■ Problem statement ■
All lines in the material with the string "RIKEN" should be listed.

■ Data for this exercise ■

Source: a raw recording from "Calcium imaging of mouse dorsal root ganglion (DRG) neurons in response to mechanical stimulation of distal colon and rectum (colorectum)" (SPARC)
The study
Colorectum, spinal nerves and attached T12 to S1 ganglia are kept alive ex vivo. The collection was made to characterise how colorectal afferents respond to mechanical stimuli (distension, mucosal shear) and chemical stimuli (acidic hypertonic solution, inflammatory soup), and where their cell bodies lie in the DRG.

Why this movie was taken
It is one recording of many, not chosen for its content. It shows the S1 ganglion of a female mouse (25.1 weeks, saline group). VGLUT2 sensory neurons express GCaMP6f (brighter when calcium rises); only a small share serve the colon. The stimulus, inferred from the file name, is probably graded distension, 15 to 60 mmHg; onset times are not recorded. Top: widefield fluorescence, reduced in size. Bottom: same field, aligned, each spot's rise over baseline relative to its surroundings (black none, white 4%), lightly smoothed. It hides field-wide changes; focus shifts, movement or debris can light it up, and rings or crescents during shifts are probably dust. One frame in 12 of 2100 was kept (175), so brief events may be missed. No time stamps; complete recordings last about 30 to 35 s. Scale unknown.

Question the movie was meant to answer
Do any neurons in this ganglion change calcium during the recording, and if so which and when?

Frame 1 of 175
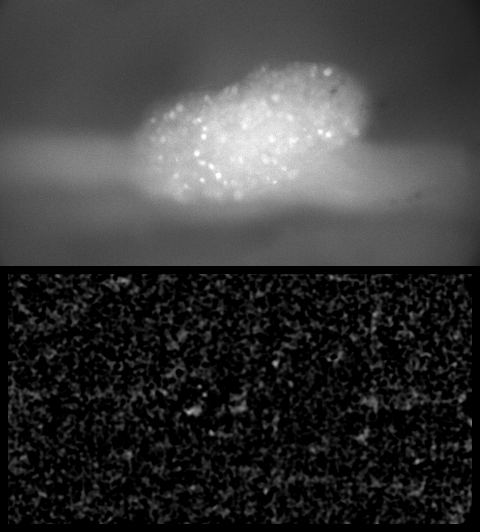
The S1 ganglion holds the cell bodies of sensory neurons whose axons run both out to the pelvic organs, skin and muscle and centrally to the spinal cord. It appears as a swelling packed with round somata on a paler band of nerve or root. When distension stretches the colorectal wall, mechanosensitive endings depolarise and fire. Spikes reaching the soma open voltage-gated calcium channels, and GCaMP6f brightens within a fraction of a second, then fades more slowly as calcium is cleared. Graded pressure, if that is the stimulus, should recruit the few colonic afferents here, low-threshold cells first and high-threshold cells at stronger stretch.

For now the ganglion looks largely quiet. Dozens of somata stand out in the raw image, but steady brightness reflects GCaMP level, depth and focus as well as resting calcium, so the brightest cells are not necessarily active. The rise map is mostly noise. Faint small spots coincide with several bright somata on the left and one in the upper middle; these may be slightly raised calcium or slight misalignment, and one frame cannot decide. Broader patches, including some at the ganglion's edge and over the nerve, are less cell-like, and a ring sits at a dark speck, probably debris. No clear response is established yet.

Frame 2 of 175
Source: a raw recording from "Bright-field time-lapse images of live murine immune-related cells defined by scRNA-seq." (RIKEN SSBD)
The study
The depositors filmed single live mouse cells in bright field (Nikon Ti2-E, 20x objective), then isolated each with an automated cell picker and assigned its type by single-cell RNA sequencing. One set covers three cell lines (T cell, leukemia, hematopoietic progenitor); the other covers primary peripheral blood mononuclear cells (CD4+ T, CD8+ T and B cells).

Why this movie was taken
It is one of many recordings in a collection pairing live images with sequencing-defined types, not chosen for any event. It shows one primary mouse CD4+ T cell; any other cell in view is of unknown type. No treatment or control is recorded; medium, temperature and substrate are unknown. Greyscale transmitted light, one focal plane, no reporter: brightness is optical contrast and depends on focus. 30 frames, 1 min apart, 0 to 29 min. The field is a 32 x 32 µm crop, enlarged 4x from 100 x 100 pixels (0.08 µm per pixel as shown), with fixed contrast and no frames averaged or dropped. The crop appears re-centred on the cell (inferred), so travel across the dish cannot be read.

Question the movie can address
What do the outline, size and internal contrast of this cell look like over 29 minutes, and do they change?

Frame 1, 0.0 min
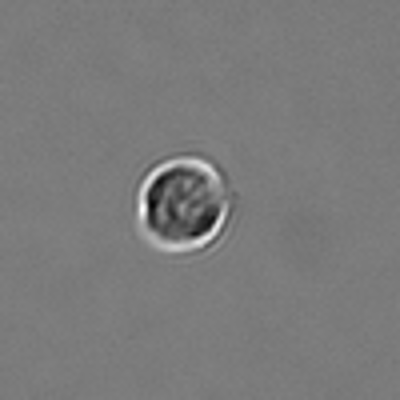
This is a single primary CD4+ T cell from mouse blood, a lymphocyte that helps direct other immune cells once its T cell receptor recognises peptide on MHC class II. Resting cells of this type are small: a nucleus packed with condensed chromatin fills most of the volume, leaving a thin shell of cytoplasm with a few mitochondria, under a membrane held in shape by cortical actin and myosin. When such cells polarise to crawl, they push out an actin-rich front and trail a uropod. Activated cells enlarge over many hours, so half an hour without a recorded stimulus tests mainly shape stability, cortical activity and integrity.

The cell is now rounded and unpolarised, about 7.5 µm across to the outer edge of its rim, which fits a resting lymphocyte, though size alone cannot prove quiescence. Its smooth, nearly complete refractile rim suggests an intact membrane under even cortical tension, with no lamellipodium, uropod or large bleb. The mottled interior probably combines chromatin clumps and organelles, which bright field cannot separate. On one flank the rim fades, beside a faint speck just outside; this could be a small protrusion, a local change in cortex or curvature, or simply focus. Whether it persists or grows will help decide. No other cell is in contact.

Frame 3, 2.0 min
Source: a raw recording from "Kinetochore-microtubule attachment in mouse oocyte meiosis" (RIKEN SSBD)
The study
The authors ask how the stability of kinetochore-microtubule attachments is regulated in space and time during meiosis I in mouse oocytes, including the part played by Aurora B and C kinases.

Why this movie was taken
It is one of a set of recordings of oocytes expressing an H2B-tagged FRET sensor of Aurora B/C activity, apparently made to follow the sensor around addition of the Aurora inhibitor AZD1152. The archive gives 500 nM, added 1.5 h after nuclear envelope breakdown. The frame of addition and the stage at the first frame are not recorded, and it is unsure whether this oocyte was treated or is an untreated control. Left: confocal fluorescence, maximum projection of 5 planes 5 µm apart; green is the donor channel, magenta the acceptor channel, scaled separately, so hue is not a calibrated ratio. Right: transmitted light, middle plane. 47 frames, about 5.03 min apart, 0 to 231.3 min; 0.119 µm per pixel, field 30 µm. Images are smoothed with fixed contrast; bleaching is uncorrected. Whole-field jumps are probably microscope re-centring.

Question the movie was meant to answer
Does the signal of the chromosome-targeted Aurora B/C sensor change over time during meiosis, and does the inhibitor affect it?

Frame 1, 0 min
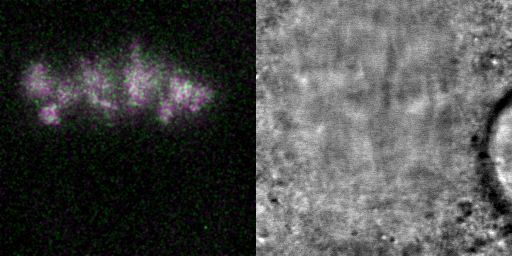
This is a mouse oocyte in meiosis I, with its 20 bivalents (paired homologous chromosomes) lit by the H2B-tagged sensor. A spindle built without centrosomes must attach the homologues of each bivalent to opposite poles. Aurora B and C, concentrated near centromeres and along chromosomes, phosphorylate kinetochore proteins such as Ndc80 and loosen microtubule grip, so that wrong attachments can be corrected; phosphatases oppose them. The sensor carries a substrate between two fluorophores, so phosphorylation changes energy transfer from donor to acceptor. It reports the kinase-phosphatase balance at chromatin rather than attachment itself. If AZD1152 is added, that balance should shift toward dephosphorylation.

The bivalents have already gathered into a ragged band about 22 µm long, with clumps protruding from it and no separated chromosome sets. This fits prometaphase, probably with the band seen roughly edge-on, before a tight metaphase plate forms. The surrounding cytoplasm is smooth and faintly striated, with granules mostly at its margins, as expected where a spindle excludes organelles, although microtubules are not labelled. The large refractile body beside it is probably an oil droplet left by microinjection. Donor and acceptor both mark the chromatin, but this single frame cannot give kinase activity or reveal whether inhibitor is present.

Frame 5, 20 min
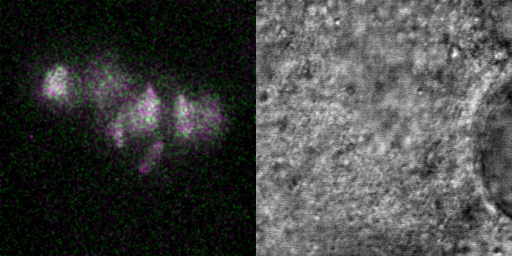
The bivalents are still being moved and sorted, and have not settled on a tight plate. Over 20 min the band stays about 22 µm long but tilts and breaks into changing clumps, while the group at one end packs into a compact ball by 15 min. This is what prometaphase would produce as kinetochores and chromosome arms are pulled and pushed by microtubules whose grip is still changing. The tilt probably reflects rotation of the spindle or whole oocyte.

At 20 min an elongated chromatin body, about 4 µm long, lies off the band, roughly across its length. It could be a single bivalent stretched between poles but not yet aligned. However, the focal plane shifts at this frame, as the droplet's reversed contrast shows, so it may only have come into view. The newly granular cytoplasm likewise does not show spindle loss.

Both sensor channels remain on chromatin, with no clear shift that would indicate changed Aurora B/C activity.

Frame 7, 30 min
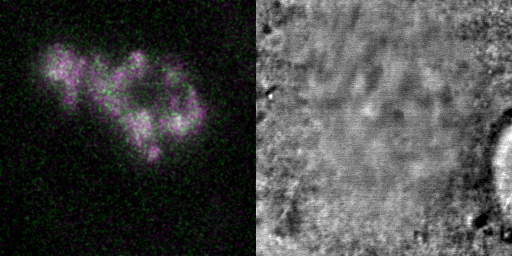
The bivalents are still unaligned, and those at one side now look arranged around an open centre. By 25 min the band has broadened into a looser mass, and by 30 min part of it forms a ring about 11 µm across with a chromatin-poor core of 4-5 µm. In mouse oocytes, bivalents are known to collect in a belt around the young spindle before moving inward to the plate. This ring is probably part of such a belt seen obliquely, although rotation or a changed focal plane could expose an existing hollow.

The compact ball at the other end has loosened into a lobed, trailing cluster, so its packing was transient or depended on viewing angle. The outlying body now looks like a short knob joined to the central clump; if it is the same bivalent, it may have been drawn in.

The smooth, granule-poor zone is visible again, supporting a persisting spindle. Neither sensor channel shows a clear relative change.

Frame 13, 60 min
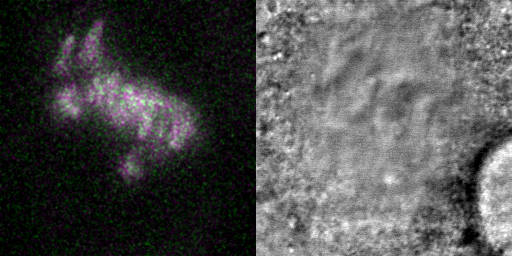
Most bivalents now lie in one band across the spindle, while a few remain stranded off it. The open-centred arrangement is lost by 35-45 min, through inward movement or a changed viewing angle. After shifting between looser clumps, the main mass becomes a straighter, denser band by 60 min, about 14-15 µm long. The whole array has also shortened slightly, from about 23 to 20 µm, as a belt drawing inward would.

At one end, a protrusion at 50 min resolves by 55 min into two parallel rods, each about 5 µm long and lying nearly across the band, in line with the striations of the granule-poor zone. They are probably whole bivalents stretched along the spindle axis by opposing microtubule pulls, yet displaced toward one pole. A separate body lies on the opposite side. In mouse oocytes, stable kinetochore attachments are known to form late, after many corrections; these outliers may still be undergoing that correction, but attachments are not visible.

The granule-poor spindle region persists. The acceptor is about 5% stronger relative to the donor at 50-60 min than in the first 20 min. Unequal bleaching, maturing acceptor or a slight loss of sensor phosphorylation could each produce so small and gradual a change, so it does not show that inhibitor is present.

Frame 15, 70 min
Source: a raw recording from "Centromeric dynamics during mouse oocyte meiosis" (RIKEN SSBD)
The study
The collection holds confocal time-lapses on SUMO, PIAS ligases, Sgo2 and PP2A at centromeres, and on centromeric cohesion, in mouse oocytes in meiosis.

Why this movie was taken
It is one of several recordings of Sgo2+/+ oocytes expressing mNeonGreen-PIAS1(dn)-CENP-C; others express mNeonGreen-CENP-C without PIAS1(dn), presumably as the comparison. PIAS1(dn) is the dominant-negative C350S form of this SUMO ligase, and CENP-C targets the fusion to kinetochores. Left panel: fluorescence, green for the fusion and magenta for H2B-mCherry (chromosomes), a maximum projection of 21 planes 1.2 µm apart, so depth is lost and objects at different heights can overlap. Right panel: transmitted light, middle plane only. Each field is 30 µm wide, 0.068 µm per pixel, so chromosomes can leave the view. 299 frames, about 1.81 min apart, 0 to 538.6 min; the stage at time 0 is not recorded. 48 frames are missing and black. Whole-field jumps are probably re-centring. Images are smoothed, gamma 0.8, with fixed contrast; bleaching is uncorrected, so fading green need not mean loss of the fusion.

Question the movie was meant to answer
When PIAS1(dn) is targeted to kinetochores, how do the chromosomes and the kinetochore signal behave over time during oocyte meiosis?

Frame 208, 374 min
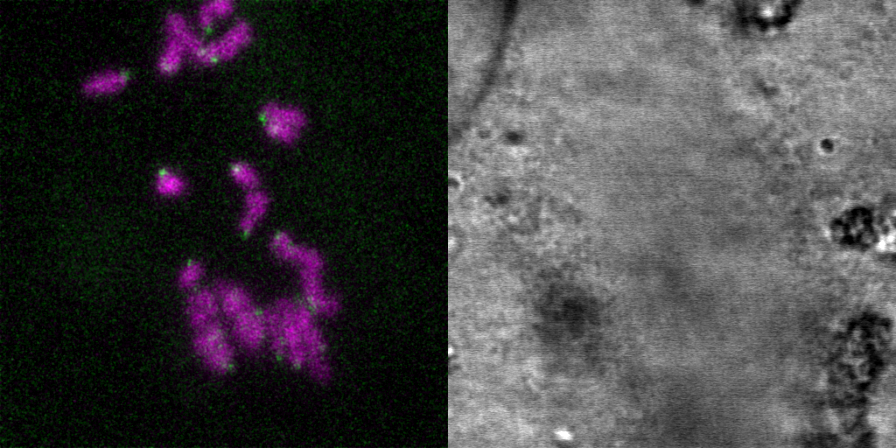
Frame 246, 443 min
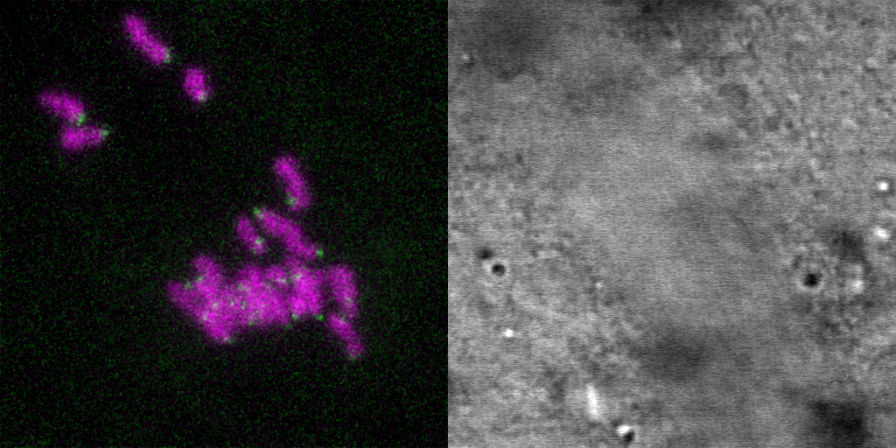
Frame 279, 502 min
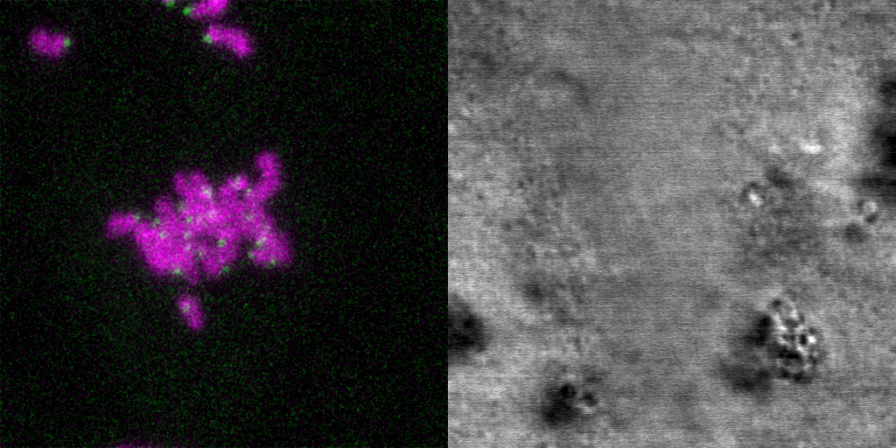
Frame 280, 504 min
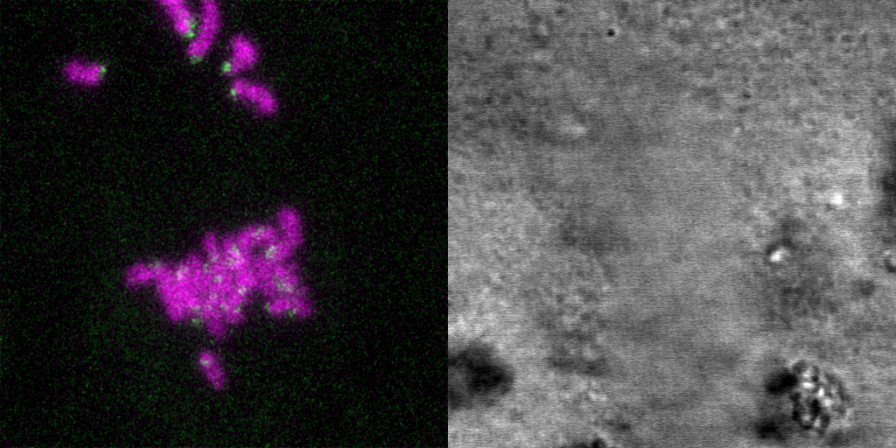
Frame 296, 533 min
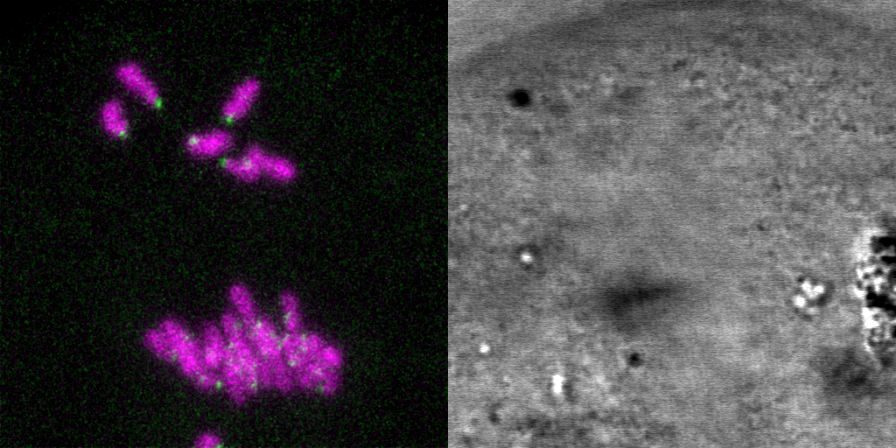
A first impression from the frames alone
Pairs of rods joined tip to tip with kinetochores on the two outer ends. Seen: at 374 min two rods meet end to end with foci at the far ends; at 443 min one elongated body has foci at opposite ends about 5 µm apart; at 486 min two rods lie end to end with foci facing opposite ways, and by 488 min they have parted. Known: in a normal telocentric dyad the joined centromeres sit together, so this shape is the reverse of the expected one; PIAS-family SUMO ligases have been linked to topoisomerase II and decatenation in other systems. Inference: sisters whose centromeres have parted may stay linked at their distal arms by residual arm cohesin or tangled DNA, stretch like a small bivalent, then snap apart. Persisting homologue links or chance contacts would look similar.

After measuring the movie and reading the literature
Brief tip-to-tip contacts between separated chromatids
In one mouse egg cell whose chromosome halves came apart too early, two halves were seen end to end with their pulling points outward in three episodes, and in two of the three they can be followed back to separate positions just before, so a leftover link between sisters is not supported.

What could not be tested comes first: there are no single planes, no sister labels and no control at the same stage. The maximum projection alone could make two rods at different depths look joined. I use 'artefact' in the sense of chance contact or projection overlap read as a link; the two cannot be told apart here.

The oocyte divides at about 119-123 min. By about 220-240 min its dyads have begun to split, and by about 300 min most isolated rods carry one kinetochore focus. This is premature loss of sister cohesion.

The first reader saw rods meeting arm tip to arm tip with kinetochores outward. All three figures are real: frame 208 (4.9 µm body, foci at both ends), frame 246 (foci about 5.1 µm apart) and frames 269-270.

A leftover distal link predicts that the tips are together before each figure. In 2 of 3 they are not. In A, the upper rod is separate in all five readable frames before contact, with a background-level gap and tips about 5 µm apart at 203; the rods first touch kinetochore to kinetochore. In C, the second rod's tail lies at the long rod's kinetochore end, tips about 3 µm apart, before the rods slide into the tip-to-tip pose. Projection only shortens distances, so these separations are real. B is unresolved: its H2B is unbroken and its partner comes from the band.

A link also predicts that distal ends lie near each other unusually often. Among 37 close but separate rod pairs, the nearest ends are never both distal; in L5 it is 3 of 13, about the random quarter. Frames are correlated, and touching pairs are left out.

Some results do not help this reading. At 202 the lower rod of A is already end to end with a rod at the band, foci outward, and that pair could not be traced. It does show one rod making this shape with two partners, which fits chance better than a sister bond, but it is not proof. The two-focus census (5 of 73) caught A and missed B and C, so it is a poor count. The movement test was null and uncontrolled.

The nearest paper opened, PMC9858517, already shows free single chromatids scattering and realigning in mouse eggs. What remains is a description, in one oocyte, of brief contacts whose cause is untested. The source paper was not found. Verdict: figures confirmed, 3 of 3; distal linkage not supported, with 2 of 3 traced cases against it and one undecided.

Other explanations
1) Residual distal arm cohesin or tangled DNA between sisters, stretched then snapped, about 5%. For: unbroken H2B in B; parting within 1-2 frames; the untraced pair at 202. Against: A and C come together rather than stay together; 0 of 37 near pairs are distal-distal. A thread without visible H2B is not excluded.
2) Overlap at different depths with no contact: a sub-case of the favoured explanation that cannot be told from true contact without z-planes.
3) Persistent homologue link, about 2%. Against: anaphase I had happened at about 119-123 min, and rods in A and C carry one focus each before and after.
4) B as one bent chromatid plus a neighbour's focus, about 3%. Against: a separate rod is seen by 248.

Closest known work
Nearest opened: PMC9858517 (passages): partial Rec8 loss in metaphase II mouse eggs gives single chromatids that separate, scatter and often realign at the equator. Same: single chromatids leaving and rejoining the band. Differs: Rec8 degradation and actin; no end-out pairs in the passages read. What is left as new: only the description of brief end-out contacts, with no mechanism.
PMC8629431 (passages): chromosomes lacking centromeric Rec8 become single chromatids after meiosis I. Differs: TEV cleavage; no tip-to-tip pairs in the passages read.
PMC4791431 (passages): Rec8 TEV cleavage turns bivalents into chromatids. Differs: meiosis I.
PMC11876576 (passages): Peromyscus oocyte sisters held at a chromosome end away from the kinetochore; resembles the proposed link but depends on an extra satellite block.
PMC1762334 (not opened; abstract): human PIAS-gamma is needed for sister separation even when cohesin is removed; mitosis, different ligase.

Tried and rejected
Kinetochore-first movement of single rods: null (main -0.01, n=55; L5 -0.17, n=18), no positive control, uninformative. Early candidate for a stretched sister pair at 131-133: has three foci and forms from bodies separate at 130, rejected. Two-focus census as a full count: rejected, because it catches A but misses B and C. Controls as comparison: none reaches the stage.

■ Answer to the problem ■
Source: a raw recording from "Bright-field time-lapse images of live murine immune-related cells defined by scRNA-seq." (RIKEN SSBD)
Source: a raw recording from "Kinetochore-microtubule attachment in mouse oocyte meiosis" (RIKEN SSBD)
Source: a raw recording from "Centromeric dynamics during mouse oocyte meiosis" (RIKEN SSBD)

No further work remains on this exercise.